A study published online in the Journal of Clinical Psychiatry on January 13 presented new data analyses from a large multicenter clinical trial on the long-term effectiveness of ECT conducted from 1997 to 2004. The trial was conducted by the Consortium for Research on Electroconvulsive Therapy (CORE), a group of medical centers across the country that have been collaborating on clinical research to investigate ECT effectiveness and relapse prevention in the real-world patient-care setting.

In the clinical trial, 531 patients with unipolar depression received ECT three times a week until they either reached remission or completed 10 ECT sessions without remission. Patients were assessed at baseline and after each ECT session.

The criterion for remission was achieving a 60 percent reduction from baseline in the 24-item Hamilton Rating Scale for Depression (HAM-D24) score and two consecutive assessments in which the scores were no more than 10, with no more than a three-point drop between the two assessments to ensure the response was stable. At baseline each patient was questioned about past treatment to determine whether he or she had had a previous trial of antidepressant treatment with adequate dosage and duration.

The 341 patients who achieved remission waited for one week before they were randomized to the long-term phase of the trial, which compared the effectiveness of maintenance ECT with that of pharmacotherapy. This study examined only the subsample of 146 patients who reached remission within 10 sessions, had no psychotic features, and provided treatment history at baseline.

During the one-week interim period when patients in remission had no treatment for depression, nearly a third (31.4 percent) of the 105 nonpsychotic patients with a history of medication resistance relapsed, meaning that their HAM-D24 score rose back above 10. This relapse rate was significantly higher than the 9.8 percent rate in the 41 patients who did not have a history of medication resistance.

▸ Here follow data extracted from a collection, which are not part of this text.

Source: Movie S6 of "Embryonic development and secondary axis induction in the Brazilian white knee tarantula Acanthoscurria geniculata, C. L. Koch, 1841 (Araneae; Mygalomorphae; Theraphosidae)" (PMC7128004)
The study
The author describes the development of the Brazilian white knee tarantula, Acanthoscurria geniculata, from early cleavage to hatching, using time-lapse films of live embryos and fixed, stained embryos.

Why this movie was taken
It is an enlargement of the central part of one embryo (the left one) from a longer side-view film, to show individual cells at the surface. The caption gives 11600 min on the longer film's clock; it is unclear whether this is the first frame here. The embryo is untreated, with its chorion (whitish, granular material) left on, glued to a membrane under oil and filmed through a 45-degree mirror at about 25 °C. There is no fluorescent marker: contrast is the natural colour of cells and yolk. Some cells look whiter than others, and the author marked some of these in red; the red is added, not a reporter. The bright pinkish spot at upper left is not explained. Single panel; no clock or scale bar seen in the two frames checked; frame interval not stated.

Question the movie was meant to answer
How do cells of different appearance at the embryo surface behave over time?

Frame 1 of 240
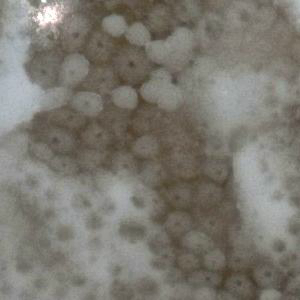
This is the living surface of a tarantula embryo about eight days into the longer film, which itself began partway through cleavage. In spiders studied so far, cleavage nuclei rise through the yolk with islands of cytoplasm, become surface cells, and later rearrange into a germ disc or germ band, while yolk feeds the embryo from within. With no reporter, cell identity must be judged from shape, behaviour and how cytoplasm and yolk scatter light.

Two cell appearances already coexist. Many broad, brownish cells lie nearly flush with the yolk, each with a dark central dot, probably the nucleus, in a paler halo with faint radiating texture. Among them sit whiter, sharply rounded cells, some alone and others touching in small clusters. Whiteness may mean denser, less yolky cytoplasm or a different depth. Some touching white cells are sisters: in the longer film, the upper pair forms by division of one large white cell within about an hour before this frame, and its right-hand neighbours come from another division about four hours before it.

The broad bright patches are part of the embryo rather than chorion. In the longer film they are absent at the start, arise among the white, cytoplasm-rich cleavage bodies and move beneath a stationary shell. No cell is yet marked in red. The movie can test whether the white cells keep their appearance, divide, move or sink inward; one frame cannot show any of these.

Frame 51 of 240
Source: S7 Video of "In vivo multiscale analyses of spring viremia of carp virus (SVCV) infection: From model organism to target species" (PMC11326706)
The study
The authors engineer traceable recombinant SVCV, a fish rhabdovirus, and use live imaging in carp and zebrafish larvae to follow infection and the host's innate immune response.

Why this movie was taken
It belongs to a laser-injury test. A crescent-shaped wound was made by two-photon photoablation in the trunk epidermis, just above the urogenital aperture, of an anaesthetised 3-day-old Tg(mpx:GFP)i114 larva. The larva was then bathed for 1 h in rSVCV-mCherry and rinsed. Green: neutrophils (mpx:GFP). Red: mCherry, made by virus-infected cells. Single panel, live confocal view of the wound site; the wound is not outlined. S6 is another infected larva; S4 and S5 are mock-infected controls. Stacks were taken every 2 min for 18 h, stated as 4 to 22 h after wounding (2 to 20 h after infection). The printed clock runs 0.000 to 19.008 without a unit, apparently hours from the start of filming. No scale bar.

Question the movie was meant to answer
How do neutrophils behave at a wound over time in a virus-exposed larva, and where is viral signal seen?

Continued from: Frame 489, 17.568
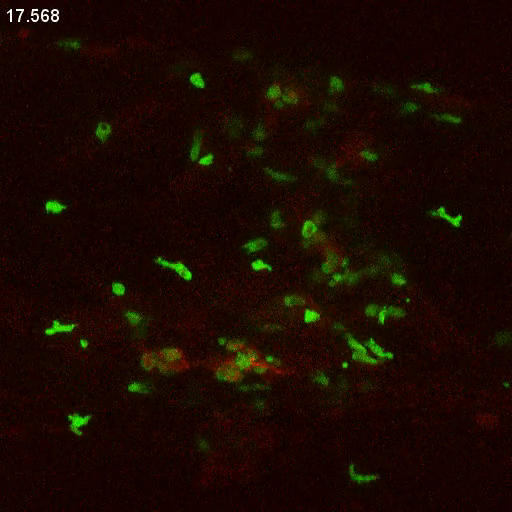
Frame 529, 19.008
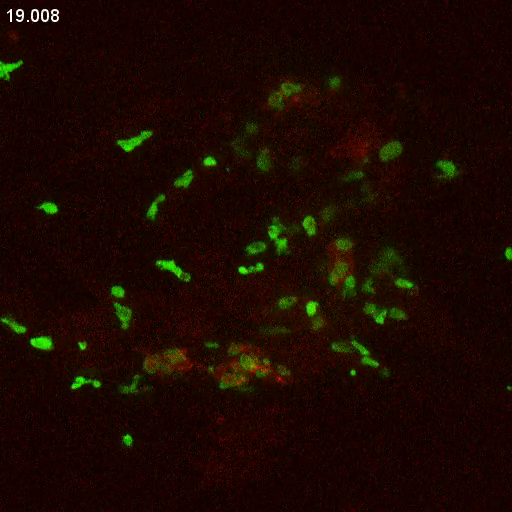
The wound ends the movie still inflamed, about 23 h after injury by the clock: anchored, vacuolated neutrophils persist while mobile ones circulate. Beside the red patch, mpx:GFP cells gather past mid-interval, and a large, smooth, dim oval cell reappears over about 20 minutes. It has the same place, size and brightness as the dim sphere that faded earlier, so that sphere had probably sunk out of the imaged depth rather than died; a new cell rounding up at exactly this spot is less likely. Only the two abrupt losses still suggest rupture or detachment.

In the concavity, a neutrophil reshapes on the spot throughout, ending branched around a reddish vacuole, so it is still alive and probably carrying cargo. Farther out, a rounded cell stays fixed while a neighbour presses against it for about 45 minutes, leaves, and another arrives; contact again removes nothing, as with the persistent arm-tip fragment.

Red signal near the bend becomes more distinct between two GFP-positive cells, though tissue returning to focus may contribute. The row and the ventral-tissue patch hold their red signal, so by about 21 h the patch is the only candidate infection focus, unproven without a viral marker. Whether virus prolonged neutrophil retention requires the mock-infected controls.

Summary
Damaged epidermis releases signals that, in other wounds, recruit neutrophils to clear debris and microbes before they die and are engulfed or migrate away (PMC6124908). Here recruitment was already advanced at clock 0, about 4 h after injury: mpx:GFP cells crowded an arc probably matching the crescent wound. Two populations then coexisted to the end (clock 19.0, about 23 h). Rounded, vacuolated neutrophils held the ventral row, some around reddish centres, while crawling cells circulated through the concavity and surrounding trunk. Clumps at the dorsal end (6.3) and bend (9.7) loosened within about an hour. From about 13, some cells left the row, a cell paused for about three hours crawled off (by 14.0), and others joined the row. Some loss was also likely: two dim spheres vanished abruptly (about 0.8 and 5.3) and GFP-positive fragments appeared near the bend from about 13. The third sphere faded by 16.7 but was back in place by 18.8, so it probably only left the imaged depth. By 19.0 roaming cells were widespread and the row dimmer, but inflammation had not resolved.

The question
The movie answers the neutrophil half fairly clearly and the viral half only partly. Neutrophils are present at 0.000, remain through 8.136 and 12.024, and still occupy the wound at 19.008, with continual exchange and selective retention. GFP-positive area around the wound fell by roughly a fifth here and a third in infected S6, against about half in mock S4 and over 90% in mock S5. That agrees with longer retention in virus-exposed larvae, but there are only two of each and S5's wound was smaller.

Red signal lies along the wound from 0.000. Both mock larvae show it too, and a diffuse halo around the wound grew even more in mock S4, so most of it is probably autofluorescence. In the row it looks more conspicuous by 19.008 because the signal is compacted and GFP has weakened; its total did not rise. One GFP-free, granular patch did emerge in the ventral tissue below the row, near the end of the gut, mainly between about 9 and 13, then nearly stopped growing. I saw no equivalent in either mock larva or S6. It could be infected surface cells, gut contents or pigment cells; viral RNA staining would decide.

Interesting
1. One neutrophil stayed linked by a thin tail from about 7.6, stretched away, recoiled at 9.7, then settled onto its anchor at the row by about 10. Its rear probably failed to release from matrix or debris (moderate confidence; gripping a neighbour remains possible). Labelling membrane and matrix, or perturbing integrins or rear contractility, would test this.

2. The oval body outside the arc apparently came from a bright pair that compacted, hollowed, lost GFP and ended with red signal alone, while wandering beyond the wound. Neutrophils touched it without removing it. I suspect a dying neutrophil carried and digested inside an unlabelled macrophage (moderate confidence). An mpeg1 macrophage reporter with an acidification or death marker would test this.

3. Vacuolated neutrophils held the ventral row for hours around reddish centres while neighbours roamed. Cargo-laden cells may lose motility (low to moderate confidence; damage or adhesion could also hold them). Tracking labelled phagosomes would test this, with uninfected wounded larvae and viral RNA staining separating debris from infection.

The study findings suggested “the fragile nature of ECT-induced remissions in previously medication-resistant patients,” the researchers concluded.

At the end of the interim week, 73 patients who were still in remission were randomized to receive either pharmacotherapy or maintenance ECT for the next six months. About 48 percent of these patients relapsed during the six-month period, 40 percent did not relapse, and the remainder dropped out of the study.

By the end of the six-month maintenance period, 53 percent of patients with a history of medication resistance and 38 percent of patients without such a history relapsed despite treatment. This difference, however, was not statistically significant.

Keith Rasmussen, M.D., a psychiatrist in the Department of Psychiatry and Psychology at the Mayo Clinic and the lead author of the study, recommended that psychiatrists should not “be dissuaded from doing ECT in a patient who is medication refractory, but [should] be aggressive in planning the treatment-continuation strategies.”

These strategies, he noted, “would include starting medications immediately after the end of ECT and possibly before it,” he told Psychiatric News.

The study was funded by grants from the National Institute of Mental Health.

An abstract of “Is Baseline Medication Resistance Associated With Potential for Relapse After Successful Remission of a Depressive Episode With ECT? Data From the Consortium for Research on Electroconvulsive Therapy (CORE)” is posted at<www.psychiatrist.com/abstracts/abstracts.asp?abstract=oap/ej08m04092.htm>.